Учебник для ВУЗОВ

БИОХИМИЯ

А. Методы выделения ДНК

ДНК может быть выделена из любого типа тканей и клеток, содержащих ядра. Этапы выделения ДНК включают быстрый лизис клеток, удаление фрагментов клеточных органелл и мембран с помощью центрифугирования, ферментативное разрушение белков протеиназами и экстрагирование ДНК из раствора с помощью фенола и хлороформа. Затем ДНК осаждают, как правило, этанолом и после удаления надосадочной жидкости растворяют в буферном растворе.

Оценку качества экстрагированной ДНК проводят на основании измерения оптической плотности раствора ДНК в области белкового и нуклеинового спектров поглощения, т.е. при 280 и 260 нм, соответственно. Для чистых образцов ДНК соотношение оптических плотностей, полученных при 260/280 нм, должно быть больше 1,8.
Молекула ДНК одной хромосомы среднего размера содержит 150x106 пар нуклеотидов и имеет длину около 4 см. Молекулы такого размера чувствительны к механическим воздействиям, возникающим в растворе в процессе выделения, и часто фрагментируются. В ходе выделения получают молекулы ДНК значительно меньше исходных, но всё равно очень большие — тысячи или десятки тысяч пар нуклеотидов. Такие молекулы неудобны для исследований, и их приходится дополнительно фрагментировать.

Расщепление ДНК с помощью рестриктаз

Для фрагментирования используют рестриктазы (ферменты, расщепляющие ДНК) или рестрикционные эндонуклеазы (от англ. restriction endonucleases), выделенные из бактериальных клеток. Эти ферменты in vivo участвуют в узнавании и разрушении чужеродных для бактерий ДНК, расщепляя внутренние участки молекулы на сравнительно небольшие фрагменты. Рестриктазы узнают специфические последовательности из 4—6, реже 8—12 нуклеотидов в двухцепочечной молекуле ДНК (сайты рестрикции) и «разрезают» её в местах локализации этих последовательностей. Количество образующихся рестрикционных фрагментов ДНК при использовании одной рестриктазы зависит от количества сайтов рестрикции, а размер фрагментов определяется положением этих сайтов по всей длине исходной молекулы ДНК.

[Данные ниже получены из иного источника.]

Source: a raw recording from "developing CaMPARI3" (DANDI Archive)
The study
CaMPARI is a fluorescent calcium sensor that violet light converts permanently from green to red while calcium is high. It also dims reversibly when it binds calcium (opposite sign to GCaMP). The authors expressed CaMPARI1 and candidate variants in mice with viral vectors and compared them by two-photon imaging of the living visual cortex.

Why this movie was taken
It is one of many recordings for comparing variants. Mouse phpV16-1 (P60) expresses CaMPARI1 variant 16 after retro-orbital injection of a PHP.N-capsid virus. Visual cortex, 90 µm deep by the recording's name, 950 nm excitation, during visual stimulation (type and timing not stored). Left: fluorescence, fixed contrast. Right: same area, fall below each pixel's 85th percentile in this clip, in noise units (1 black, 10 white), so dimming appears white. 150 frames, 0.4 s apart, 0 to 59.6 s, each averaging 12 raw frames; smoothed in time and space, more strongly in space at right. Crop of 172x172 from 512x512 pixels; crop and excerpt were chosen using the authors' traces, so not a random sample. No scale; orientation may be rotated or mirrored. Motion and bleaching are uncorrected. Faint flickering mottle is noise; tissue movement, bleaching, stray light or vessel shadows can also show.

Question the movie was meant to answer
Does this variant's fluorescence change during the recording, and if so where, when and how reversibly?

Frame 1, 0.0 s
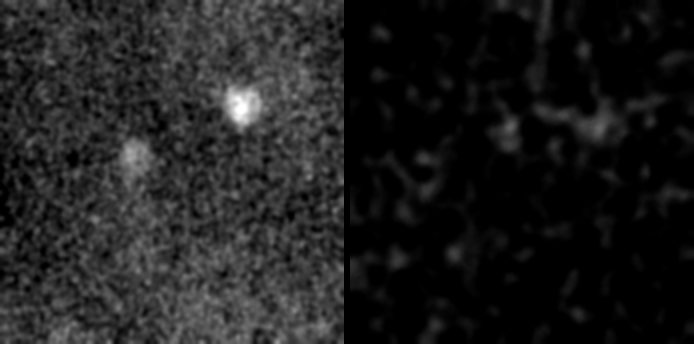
The movie samples upper visual cortex in a living mouse, where a virus has made cells, probably mostly neurons given the PHP.N capsid, express CaMPARI1 variant 16. At 90 µm, likely in layer 1 or near its border with layer 2, cell bodies are sparse among dendrites and axons, and this field fits: two rounded somata, one much brighter, stand above a dim, grainy background that probably includes unresolved labelled processes. Their brightness difference could reflect expression, focal depth or resting calcium, so it cannot be read as activity.

When a neuron fires, calcium enters through voltage-gated channels; in CaMPARI, calcium-loaded calmodulin binds its partner peptide and shifts the chromophore toward a dimmer state. Pumps and exchangers then clear calcium, and green fluorescence should recover. Permanent conversion needs violet light, which is not mentioned here, so the test is of reversible dimming during visual stimulation.

At this moment the cells look close to their bright, presumably low-calcium state. The dimming map is mostly dark, with only weak patches along the brighter soma's lower edge, on thin strands and between the somata. The edge patch could be slight tissue displacement as easily as calcium, and one frame cannot separate them.

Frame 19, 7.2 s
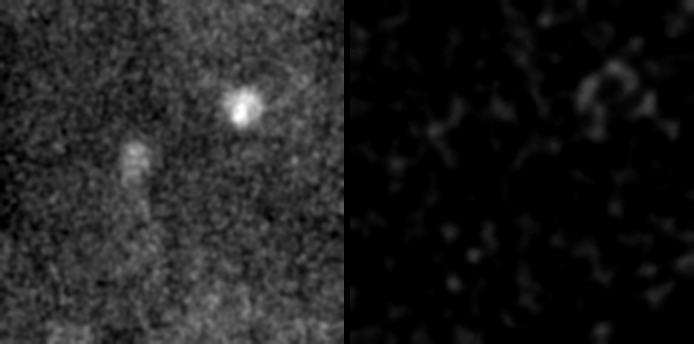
Neither soma shows a clear calcium response over these seven seconds. The brighter soma carries a weak, diffuse dimming signal that is most evident at 0.8 to 2.8 s and nearly gone by 4.8 s. A small calcium rise and clearance could take that long, but the tissue around the cell brightens by about as much over the same seconds, and relative to that surround the soma hardly changes. A change shared with the tissue, such as a slight shift or focus change, therefore fits better. The dimmer cell, if anything, looks slightly clearer by 6 to 7.2 s, the opposite of what calcium binding should do to CaMPARI. Either these cells fired little, or the calcium that entered was too little for this variant to report above noise.

By 6.8 s a faint partial ring appears, centred off the brighter soma and along its upper side, and it persists at 7.2 s while the soma loses roughly 6% of its fluorescence. Cytoplasmic dimming around a nucleus could form a ring, but this offset fits a slight tissue shift or noise better. The dimmer cell's more elongated outline, with a faint strand below it, possibly a dendrite, could likewise come from a small change in focal plane.

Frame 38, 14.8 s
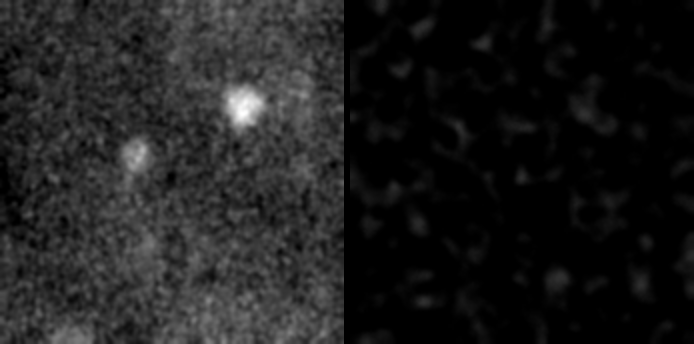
Both cells remain near their bright, presumably low-calcium state, and neither shows a calcium response above noise through 14.8 s. The ring near the brighter soma is gone by 8.4 s. Its brief appearance, off-centre position and lack of a trailing decay weaken the case for cytoplasmic calcium and favour noise or a small tissue shift. Faint patches touch this soma again from about 11 to 14.8 s, but they change shape from frame to frame and are no stronger than the mottle elsewhere, while its fluorescence holds steady.

The dimmer cell's outline is rounder again, so its earlier elongation was probably focus or noise rather than a change in the cell. A third rounded profile, cut off by the lower edge, is clearer by 14.8 s and may be another labelled soma.

Steady fluorescence could mean few spikes, or calcium rises too small for this variant to report; without stimulus timing, these cannot be told apart.

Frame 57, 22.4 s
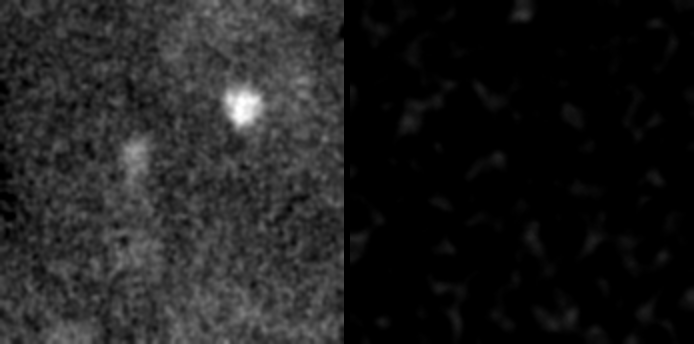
Neither main soma shows a convincing calcium response over this interval. The brighter cell holds its fluorescence through 22.4 s, and the patches that touched it earlier have not grown into a sustained dimming. The dimmer cell dips twice: by about a fifth at 16 s, recovering by about 17 s, and again at 22 to 22.4 s, when it looks fainter and less sharply bounded than at 14.8 s. That is the direction calcium binding would push CaMPARI. However, the first dip comes as the soma's outline slides toward its tapered extension, and the dimming signal stays within the surrounding mottle both times, so small changes in position or focus, or noise, explain them equally well.

The tapered extension is clear at 16 s, weak at 17 to 18 s, and visible again at 20 and 22.4 s, on the same side as before. I earlier put this elongation down to focus or noise; its return in the same place makes a real process, probably a proximal dendrite moving in and out of focus, more likely. A hazy patch farther along that line also recurs and could be its continuation or a separate out-of-focus cell.

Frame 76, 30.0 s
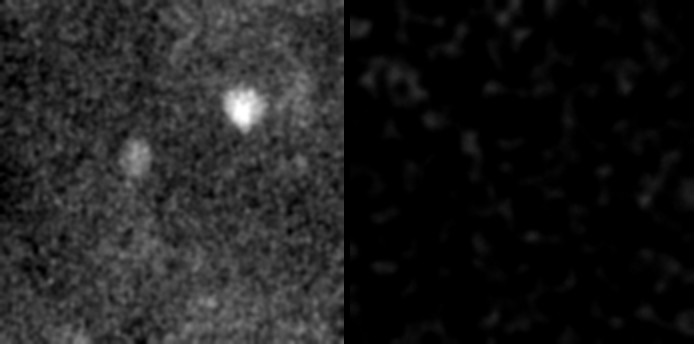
Neither soma shows a calcium response through 30 s, so halfway through the clip this variant has reported no clear, reversible dimming in these cells. The brighter cell goes the opposite way: from 22.4 s its fluorescence above the surrounding tissue averages about 7% more than in the first 16 s, and its clipped centre may hide part of the gain. Falling calcium would brighten CaMPARI, but so would a slow drift that brings the cell closer to focus, and the gain is gradual. The dimmer cell's slight fading at 22.4 s did not deepen into a sustained drop: the soma varies in outline from frame to frame and is compact and rounded again at 30 s, which favours focus change or noise over calcium binding.

Its tapered extension shows at 24.8, 27.6 and 28.8 s on the same side as before, then is hard to see at 30 s, still consistent with a proximal dendrite near the edge of focus.

At 30 s a faint ring-like patch appears away from any visible soma, which strengthens the view that the earlier ring was noise. The dimming map has fallen to its lowest level so far rather than risen, so bleaching has probably been slight.

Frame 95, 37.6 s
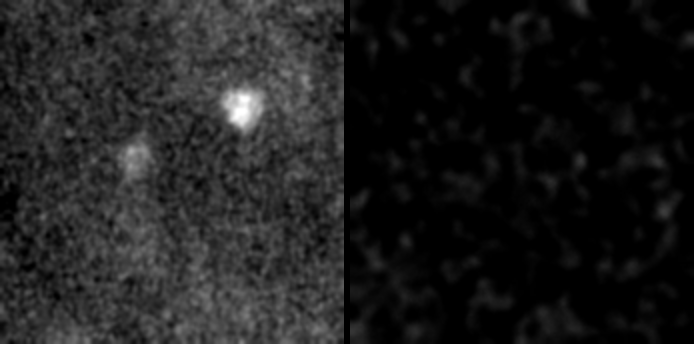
Neither main soma shows a convincing calcium response through 37.6 s. The brighter cell largely holds its fluorescence, with only small changes in its internal texture. The closest thing to a response is in the dimmer cell: by 36.4 to 36.8 s its soma has lost about 15% of its fluorescence above the surrounding tissue and a weak dimming patch overlaps it, as calcium binding would predict. The patch is not evident there at 35.2 s and has largely gone by 37.6 s, although the soma has regained only about half of the loss. That could be a small calcium rise being cleared, but a patch of similar strength appears away from the somata at 33.6 s, so noise or a focus change is at least as likely.

The dimmer cell's tapered process shows at 32.4 s and most clearly at 35.2 s, pointing toward the hazy patch, which is distinct at 31.2 and 33.6 s and diffuse by 37.6 s. This strengthens the proximal dendrite reading, although the haze may still be a separate out-of-focus cell.

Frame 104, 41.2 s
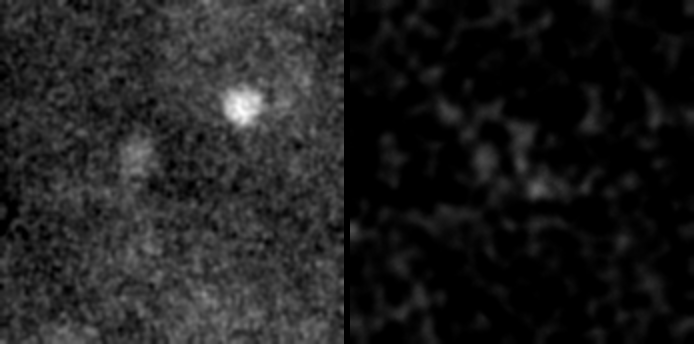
The dimmer cell may be starting a calcium rise, and by 40.8 s it is at its faintest so far, about a fifth below its level at 33 to 35.6 s. A faint dimming patch sits at its edge at 40 s, then overlaps the soma at 40.8 and 41.2 s as its fluorescence becomes fainter and more diffuse. The sign fits calcium-bound CaMPARI, but a slight focus change would also blur the cell, and temporal smoothing carries one fluctuation into neighbouring frames.

The brighter soma dims too, although it still stands out: it loses close to a tenth of its fluorescence around 39.2 s and remains low through 41.2 s. Its weak patch starts along the upper edge at 38.4 s, spreads over the upper body by 39.2 s and later overlaps the lower side. The tissue between the somata gives the strongest soma-sized dimming so far at 38.8 s, weakens by 40 s and reappears nearby by 41.2 s. Two cells and the tissue between them could dim together if a visual stimulus drove them all, with calcium rising in unresolved dendrites and axons. A tissue shift, or a vessel shadow over part of the area, would also couple them, so the shared timing does not single out calcium.

The dimmer cell's process is visible at 38.8 and 40 s, then fades by 41.2 s along with the soma, favouring a focus change without excluding calcium. Recovery is not yet visible.

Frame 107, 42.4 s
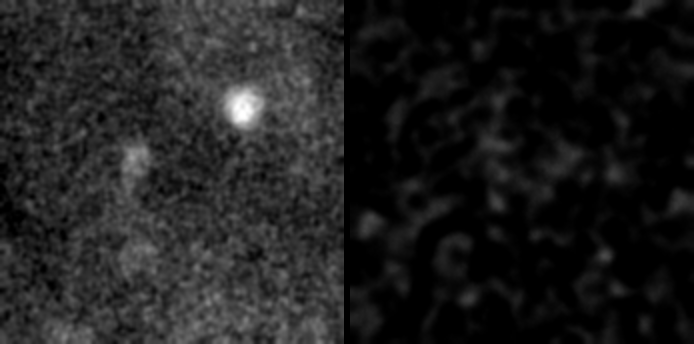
The dimmer cell's possible calcium rise only partly reverses. By 42 to 42.4 s its soma is compact and better defined again, and the dimming patch that covered it at 41.2 s has broken into fragments, mostly along its edges and beside its process. Its fluorescence, however, remains about 13% below the level at 33 to 35.6 s. Calcium clearance and release from CaMPARI could produce the partial recovery. The tapered process and the rounded hazy profile farther along that line also become clearer over the same interval, and structures sharpening together suggests that the tissue moved slightly back into focus. Calcium therefore remains possible but is not favoured.

The hazy profile's rounded form also makes a separate out-of-focus soma more likely than a continuing dendrite, although the ring-like dimming lies beside it rather than on it.

The brighter soma loses its weak patch and regains the fluorescence it lost around 39 s. Its dip therefore reversed within about 4 s, in step with the partial recovery of the dimmer cell, which again suggests a shared cause. Dimming between the somata fades and spreads without a stable shape, giving no convincing sign of calcium in dendrites or axons.

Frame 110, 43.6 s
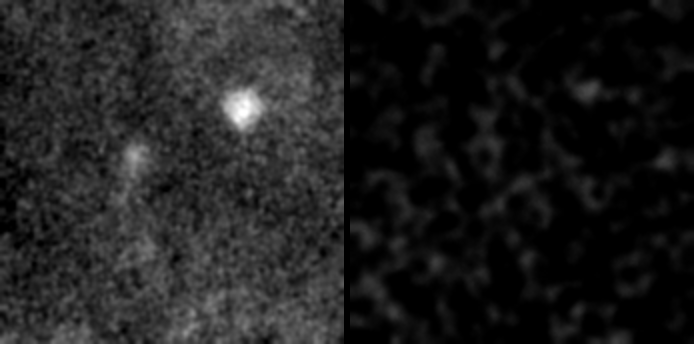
Neither soma shows a convincing calcium response over this interval, though the dimmer one stays low. The brighter cell gains a small dimming patch at 43.2 to 43.6 s, but only along its upper edge, while its body stays bright and sits very slightly lower. Calcium entering a soma should dim its cytoplasm more broadly, so a small tissue shift is the better explanation.

The dimmer cell is more ambiguous. Its partial recovery stalls, and from 42.8 to 43.6 s its fluorescence is again about 17% below its level at 33 to 35.6 s. Weak dimming along one flank at 42.4 to 43.2 s becomes a faint ring roughly centred on the soma at 43.6 s, as its outline narrows. Calcium-bound CaMPARI in cytoplasm around a nucleus could produce this, and a slow sensor could hold the signal for seconds. The ring is no stronger than the mottle, however, and similar rings appear away from somata. A slight focus change that trims the cell's edges fits at least as well.

The ring beside the hazy profile dissolves by 43.6 s, favouring noise. That profile also becomes less distinct, while the dimmer cell's process remains faintly visible.

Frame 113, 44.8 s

Известно более 500 различных типов рестриктаз бактериального происхождения, причём каждый из этих ферментов узнаёт свою специфическую последовательность (рис. 4-62). С помощью набора рестриктаз можно разрезать молекулу ДНК на фрагменты желаемой длины. Например, для изучения первичной структуры (метод секвенирования) удобны фрагменты размером около 300 пар нуклеотидов. Следовательно, ДНК одной хромосомы в 150x10⁶ пар нуклеотидов нужно разрезать на 500 000 фрагментов и каждый из фрагментов изучать отдельно.

Рис. 4-62. Последовательность нуклеотидов в ДНК, узнаваемая тремя наиболее часто используемыми рестриктазами. Рестрикцирующие нуклеазы получают из различных бактерий: НРА I — Haemophilus parainfluenzae; Eco RI — из Escherichia coli', Hind III — из Haemophilus influenzae. Рестриктазы типа 1 расщепляют ДНК с образованием «слепых» концов, а другие (типа 2) с образованием по месту разрыва одноцепочечных «липких» концов

Образующиеся в результате рестрикции фрагменты ДНК могут быть исследованы методом электрофореза в агарозном или полиакриламидном геле. Выявление ДНК в геле возможно в присутствии бромида этидия, связывающегося с фрагментами молекулы и дающего специфическое розовое окрашивание в ультрафиолетовой области спектра.